When fourth graders at Hunter Elementary School in Raleigh started a unit on North Carolina counties last winter, I was lucky enough to be invited to come talk with them about my quest to visit all 100 counties. It’s so heartening to see the energy and curiosity of teachers and students in a well-run public school! And it was funny for all of us to realize that, if I continue at the pace I’m going, these students will have graduated from high school by the time I visit my 100th county.

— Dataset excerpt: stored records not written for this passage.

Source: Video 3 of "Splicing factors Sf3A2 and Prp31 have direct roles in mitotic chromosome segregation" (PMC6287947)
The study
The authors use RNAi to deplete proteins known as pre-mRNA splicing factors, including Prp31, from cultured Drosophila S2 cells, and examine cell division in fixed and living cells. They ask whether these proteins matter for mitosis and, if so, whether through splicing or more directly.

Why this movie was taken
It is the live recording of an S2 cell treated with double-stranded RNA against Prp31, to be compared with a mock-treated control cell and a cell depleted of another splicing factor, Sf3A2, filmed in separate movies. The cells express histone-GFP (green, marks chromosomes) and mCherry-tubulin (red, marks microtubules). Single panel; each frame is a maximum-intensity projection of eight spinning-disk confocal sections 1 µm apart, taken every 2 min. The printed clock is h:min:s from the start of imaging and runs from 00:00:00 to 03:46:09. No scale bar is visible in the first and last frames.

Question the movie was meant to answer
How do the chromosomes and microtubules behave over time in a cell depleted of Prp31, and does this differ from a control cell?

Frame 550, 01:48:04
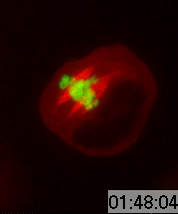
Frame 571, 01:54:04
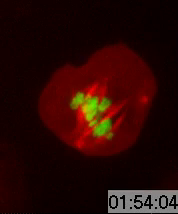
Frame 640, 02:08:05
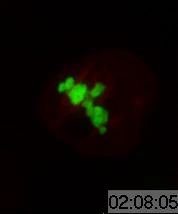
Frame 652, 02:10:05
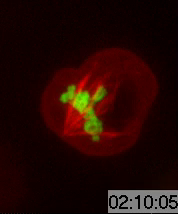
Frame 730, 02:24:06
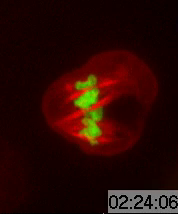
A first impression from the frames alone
Compartments and spindle repeatedly exchange places within minutes, as if the cell contents tumble. Seen: the tubulin-excluding region is on one side at 1:48, absent at 1:54, beside one pole at 2:08, opposite at 2:10 and 2:22, near the other cortex at 2:32, on another side of the chromosomes at 2:34, and on the opposite side again by 2:36. Chromosomes and centrosomes shift with these exchanges and enter or leave view. From imaging logic: in a maximum projection a region looks dark only if every imaged section is dark there, so the large compartment probably spans most of the imaged depth. The outline does not obviously shrink when it vanishes at 1:54, which fits moving or rolling out of depth better than discharge. Inference: repeated cortical contraction or cytoplasmic rolling could be a main driver of alignment loss, separate from kinetochore or pole defects.

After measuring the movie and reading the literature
Contents of one arrested cell begin shifting
In the one filmed fly cell stuck in mitosis after loss of Prp31, a large tubulin-free region that had kept its place for at least 42 minutes began changing place every few minutes while the chromosomes moved mostly as a group, and for the first half hour the cell outline stayed as steady as before; what drives this is unknown.

What could not be tested comes first. There is one Prp31-depleted S2 movie, without depth information and without actin, myosin or membrane markers. Neither cause nor specificity can be settled.

A dividing cell normally holds its spindle steady through astral microtubules and a stiff round cortex (established). In this cell a large tubulin-free region kept its place from 1:10 to 1:52: consecutive overlap was at least 0.66 in 22 of 22 steps. Changes build from about 1:46; at 1:54 overlap is 0.06, and it is below 0.3 in 23 of 28 steps to 2:48. Part of this low overlap comes from smaller, multiple dark regions. Chromosome steps beyond the earlier maximum of 8.2 px occur in 0 of 22 steps before and 14 of 28 after. The first reader's exchange is therefore real.

The outline hardly takes part at first: overlap 0.97 across the largest exchange and a median of 0.951 up to 2:24, against 0.958 before. After 2:26 it becomes less steady. Whole-cell rolling is unlikely at onset.

Whether the contents tumble as one body is not supported. Chromosomes fit a rigid move in 22 of 28 steps, but that move does not predict the dark region, and candidate poles follow the chromosome direction in only 3 of 9 steps and oppose it in 4. Turning out of plane remains untestable. Exchange with unimaged depth is my preferred reading; filling and emptying in place is not excluded.

The claim that tumbling mainly drives alignment loss is not supported either. Chromosomes were poorly ordered before. Their projected row began lengthening before 1:54, lengthened further to 2:28 with a dip at 2:16, and split into three only by 2:44. Some of this may be tilt. Contractility is plausible from indentations and late blebs, but its correlation with chromosome movement disappears after detrending, and Video 2 shows outline change with small chromosome steps.

None of three other S2 movies repeats it, but Videos 1 and 2 lack a comparable compartment. In Video 9 chromosomes wander individually (rigid fit 0.65). A dying or light-damaged cell remains a serious upstream possibility.

The paper reports oscillating, dispersing chromosomes and shows this cell in Figure 2 without comment on the compartments. Nearest is BAG3 depletion in HeLa, where cortical blebbing accompanies spindle displacement, rotation and poor congression. What is left as new is a description of one cell. More Prp31-depleted cells imaged through full depth, with and without Rok inhibition, would decide.

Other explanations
1) Whole-cell rolling, about 10%. For: chromosomes and dark region move in and out of view. Against: non-round outline and its upper-left notch stay put across the largest exchange. Out-of-plane turning of the contents alone is untestable.
2) Compartments filling and emptying in place, about 15%. For: several dark regions come and go; area fell 7% at 1:46-1:54 and drifted down again by 2:28. Against: area recovered at 1:56, and chromosomes shifted 21 px at the same step.
3) Refocusing or z drift, about 5%. For: more chromosome signal enters view around 1:54. Against: outline and faint neighbours do not change; movement goes on for an hour in varying directions.
4) Spindle or kinetochore forces moving chromosomes, with cytoplasm passive: about 25% as driver. For: poles often do not follow the chromosomes; the paper finds Ndc80 defects. Against: chromosomes mostly move together, whereas in Video 9 (1 cell) they wander individually. The comparison is imperfect, because the Video 3 chromosomes are already clumped.
5) Dying or photodamaged cell as upstream cause, about 45%, compatible with the above. For: onset nearly 2 h into imaging, multilobed blebbing and smaller projected area late. Against: spindle and condensed chromosomes last to 3:46; Video 2 (1 cell) was filmed about 4 h without it.
Percentages for 4 and 5 concern cause and overlap with the others.

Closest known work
PMC4619738 (opened), nearest: HeLa cells depleted of BAG3 show abnormal cortical blebbing associated with spindle displacement, large xy movements and z rotations (about 53% of cells), and delayed congression. Same: unstable spindle/chromosome position with cortical blebbing in delayed mitosis. Different: human cells, other protein, actin imaged, no tubulin-excluding compartments. Left as new: only the description of large tubulin-free regions changing place inside an initially steady outline, in 1 cell.
PMC6287947 (source, opened): chromosome oscillation and dispersal; not compartment exchange.
PMC6003134 (opened): normal S2 mitosis ultrastructure; passages returned describe ER stacks and vesicles, not large mobile compartments.
PMC3080273 (opened): no match to my terms.
PMC10866705 (abstract only): actomyosin flow reorganises ascidian oocyte cytoplasm.
PMC3763371 (abstract only): Ect2/RhoA stiff metaphase cortex.

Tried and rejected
Global dark-fraction score in Videos 1, 2, 9: high where no compartment was visible, so discarded; contrast sheets used instead, which are not a measurement. First outline threshold cut into dark areas; replaced. Automatic pole detection often picked fibre ends; 9 steps paired by eye, only 3 agree with the chromosomes, so 'spindle carried as a unit' was dropped. Shared in-plane transform for chromosomes and dark region: failed. Outline-chromosome link: lost after detrending. 17% red rise at 1:54: no longer used as strong support. Steady outline: claim limited to 1:54-2:24. Not run, no calls left: dark-region overlap in Video 9, alignment relative to spindle axis, embryo movies.

At the end of our discussion, we held a drawing to select my next destination and the winner was…drum roll…Watauga County! Nestled deep in the mountains of North Carolina, Watauga wouldn’t have been my first pick for a cold weather trip. Since it is the place where my daughter Katherine went to college, she agreed to go with me on a frigid MLK Day to see what adventures awaited us in Watauga County.
The North Carolina mountains are a world apart. For many people the beauty of those mountains is breathtaking and the distinctive culture feels like home. My husband Ron’s roots run deep in these mountains, meaning those traditions are a part of my daughters’ heritage. I myself am more a fan of sunshine and wide, open spaces and cultures that are themselves wide open and embracing. My feelings about western North Carolina are decidedly mixed.
In the picturesque town of Blowing Rock, Katherine and I came upon this historical marker commemorating Stoneman’s Raid. As the Civil War wound to a close, General George Stoneman led several thousand Union soldiers on a raid through the North Carolina mountains and up into Virginia. Katherine’s great-great-great-grandfather, Seth Freeman, a product of these mountains, participated with General Stoneman in this notorious raid so it only seemed right to get her picture next to the marker.
Just as my feelings about western North Carolina are conflicted, so is much of its history. Katherine’s ancestors from the same county fought on different sides in the Civil War and in many ways the battle lines that were drawn then still play out today. There are lots of mountain counties left for me to visit, meaning that I look forward to plenty of chances ahead to sort out the complex emotions that this part of our state evokes in me.